Another student once argued, “God created first the earth, and as a father loves most of all his first-born, so God loves first of all His earth. Of all the animals that live upon this beloved earth, the lizard presses his belly closest to the earth and cannot live away from it. Therefore he is even closer to the earth that God loves than man, and as part of the earth he must be good, and Jews can therefore eat him.”

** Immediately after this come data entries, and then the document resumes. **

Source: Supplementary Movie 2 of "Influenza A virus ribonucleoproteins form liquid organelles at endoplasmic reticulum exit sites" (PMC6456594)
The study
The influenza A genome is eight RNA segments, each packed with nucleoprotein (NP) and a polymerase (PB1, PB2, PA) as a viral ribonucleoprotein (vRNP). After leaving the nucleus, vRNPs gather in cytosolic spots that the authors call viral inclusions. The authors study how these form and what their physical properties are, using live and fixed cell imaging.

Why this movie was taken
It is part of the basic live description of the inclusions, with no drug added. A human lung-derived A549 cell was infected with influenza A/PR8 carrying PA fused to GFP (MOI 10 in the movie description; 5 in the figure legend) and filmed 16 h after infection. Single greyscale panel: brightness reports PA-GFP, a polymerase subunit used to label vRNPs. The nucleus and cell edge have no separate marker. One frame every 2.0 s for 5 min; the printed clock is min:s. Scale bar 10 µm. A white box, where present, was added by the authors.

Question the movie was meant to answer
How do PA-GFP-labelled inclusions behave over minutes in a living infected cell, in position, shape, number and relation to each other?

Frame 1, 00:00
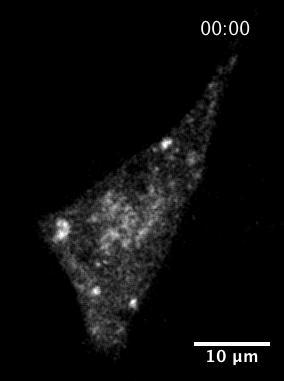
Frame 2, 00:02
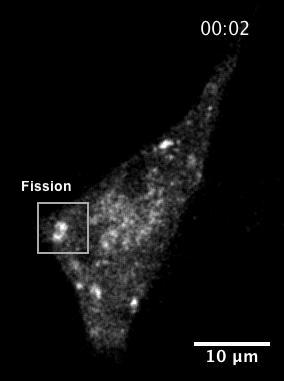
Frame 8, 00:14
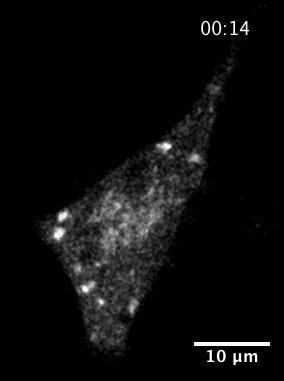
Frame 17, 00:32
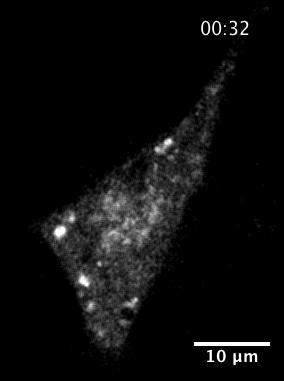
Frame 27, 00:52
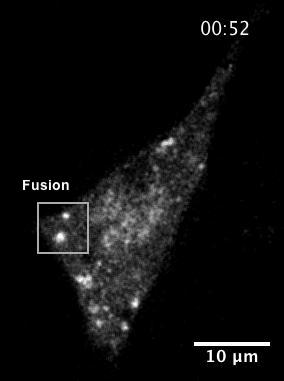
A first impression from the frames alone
Hook, arch and C shapes with a dimmer centre recur in three different inclusions. Seen: the corner body at 00:00 has a dimmer interior, and its upper lobe is hook-shaped at 00:08. The lower-border body forms an arch at 00:08 and again at 00:50. The body near the long process ends C-shaped. Established: surface tension alone rounds a simple drop and does not hold open curves. Inference: some inclusions may wrap or wet a PA-GFP-poor core of about 0.5-1 µm, such as a vesicle, ER element or endosome, and 'lobes' may be the two arms of such a coat. The notes treat the final C as a one-off. The features are near the resolution limit, so chance contact of two or three spots remains a serious alternative.

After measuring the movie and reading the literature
Flu inclusion "C" shapes are mostly brief deformations
In one infected cell, hook, arch and C outlines of influenza genome clusters are really in the images but were followed for at most three frames at a time, and they look more like clusters joining, splitting or bending than coats around a hidden compartment, although no membrane marker was available to test that.

Not tested: what causes the shapes. The movie has one label and one plane, Movie 17 (ER) was viewed but not measured, and no blind comparison with fusion and fission times was made.

Seen: in this one cell, PA-GFP inclusions of about 1-2 µm sometimes look like a C, hook or arch. The corner body is a C at 00:00 and S-like at 00:02; the lower-border body is an arch at 00:50; the body near the process has a notch at 04:58 and, weaker, at 05:00. Frames 1, 2, 26 and 150 exceed a noisy solid ellipse (P 0.001-0.006, frames chosen after looking); frame 151 does not. The 00:08 arch is weak.

Counted over four bodies, 42 of 628 body-frames have a dip above 0.1. Solid ellipses give 3.6-14.6%, depending on assumed brightness, so the rate of mild dips is unremarkable. Dips above 0.2 (13 of 628) exceed the two brighter nulls but not the dimmest. What clearly exceeds every ellipse null is a non-convex outline: 51 of 628, against at most 0.1%. Of the 42 dip frames, 28 are non-convex, against 23 of the other 586. Runs are short, 20 of 30 lasting one frame and none more than three, though those at frames 1-2 and 150-151 are cut by the movie's ends.

My reading, an inference at about 65%, is contact, splitting, fusion or bending of lobes. In the corner body the four deepest dips fall at such moments. Against it, 7 of that body's 12 dip frames do not, 14 of all 42 are convex, and dips carry over to the next frame more often than chance (12/40).

A core of 0.5-1 µm is less likely, about 7%. Simulated planar coats score much higher, the frame-1 dip is gone by frame 3, and a genuine void in the same cell is far darker. But a modelled closed shell with a 0.7-0.8 µm core would give dips like those of frames 1 and 150, and smaller vesicles, seen by EM, are invisible here.

Other movies help little. Movie 4 shows clear curved shapes; Movie 23 is noisy. Nocodazole shows few dips, but so does untreated Movie 1 at the same object size.

The source paper prints the corner event as fission in Fig. 2d and describes deformation then rounding. PMC10607852 explains irregular shapes in the same way. Verdict: shapes partly confirmed and already shown; the coat interpretation is not supported, and not excluded.

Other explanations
1. Coat or wetting film around a PA-GFP-poor core of 0.5-1 µm: about 7%. For: f1, f2, f26 and f150 each beat the solid-ellipse null; deep dips exceed the two brighter nulls; a modelled closed shell (1.7 µm sphere, assumed Gaussian PSF) gives dip 0.21-0.29 for a 0.7-0.8 µm core, matching f150 and nearly f1; the paper's EM shows vesicles in inclusions, one ringed by NP label (Fig. 4e). Against: in f1-3 the dip is gone within two frames; no run exceeds three frames; planar C-coats would score far higher. A real void in the same cell is obvious, 3-14 grey levels in cytosol of about 50, while dim centres stay 34-126 above local background (24 frames); out-of-focus inclusion light could fill a true core, so that last point is only suggestive. Cores of 0.5 µm or less give dip ≤0.05 in the model and are untestable here.

2. Noise on solid blobs: about 15%. It can explain the dip rate at low amplitude, not the 51 non-convex frames or the carry-over.

3. Bending by motors or ER tubules: contained within the best explanation; cannot be separated without markers.

4. Inclusion on the rim of the visible void: not at any of the three named bodies; spots elsewhere do sit on its edge.

5. Something else or unresolved: about 13%.

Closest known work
Nearest: PMC6456594 (opened, source): shows the same corner event as fission. PMC10607852 (opened in passages): says inclusions become irregular through interaction with microtubules and ER and through fusion and fission, the same explanation as here. Left as new: only a count of dim centres and non-convex outlines in one cell, with simulated nulls; no new phenomenon.
PMC10695400 (opened in passages): fixed electron tomography, single-membrane vesicles clustered around a double-membrane structure inside inclusions; no live C shapes.
PMC10154025 (opened in passages): liquid inclusions fuse and relax towards a sphere.
PMC5680169 (opened in passages): vRNP-bearing irregularly coated vesicles; only 10% were ≥200 nm in wild-type infection, too small for the dim centres here.
PMC10203268 (not opened, search abstract only): condensates wetting membranes in vitro, including hollow ones.

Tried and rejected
- Closed-ring (basin-filling) test: no basin above 0.1 in any of the four bodies, so open shapes, not rings.
- First dip script returned no output; rewritten.
- Persistence over all detections was 42/73, but includes objects outside the four bodies; within them 12/40.
- Two-colour test, Movie 1: dim spots match (11 of 12 correlations 0.78-0.97, one -0.01), which alone would favour real interior structure. But displayed channels fluctuate together (0.76 in inclusions, 0.35 in nucleus), so codec, display coupling or bleed-through is not excluded; it is not used either way.
- Nocodazole as a control: rejected as evidence. Among 40-100 px objects dip >0.1 is 1.1% in Movie 5, but untreated Movie 1 is also low (1.6%), against 6.9% in the main movie.
- Caption text contaminated Movies 4 and 5; some remains in Movie 4.
- Not run: quantitative ER test in Movie 17; blind fusion/fission timing test in the other three bodies; amplitude-matched null. No calls remain.

One year an especially clever student advanced an argument that would be retained in the Talmud: “We often have to choose between two precepts of our Lord that appear contradictory. Now listen. In the commandments He tells us, ‘Thou shalt not steal,’ yet He Himself stole a rib from Adam to give mankind its greatest blessing, woman. Now He tells us not to eat lizards, but if we did we might find them to be a blessing also.”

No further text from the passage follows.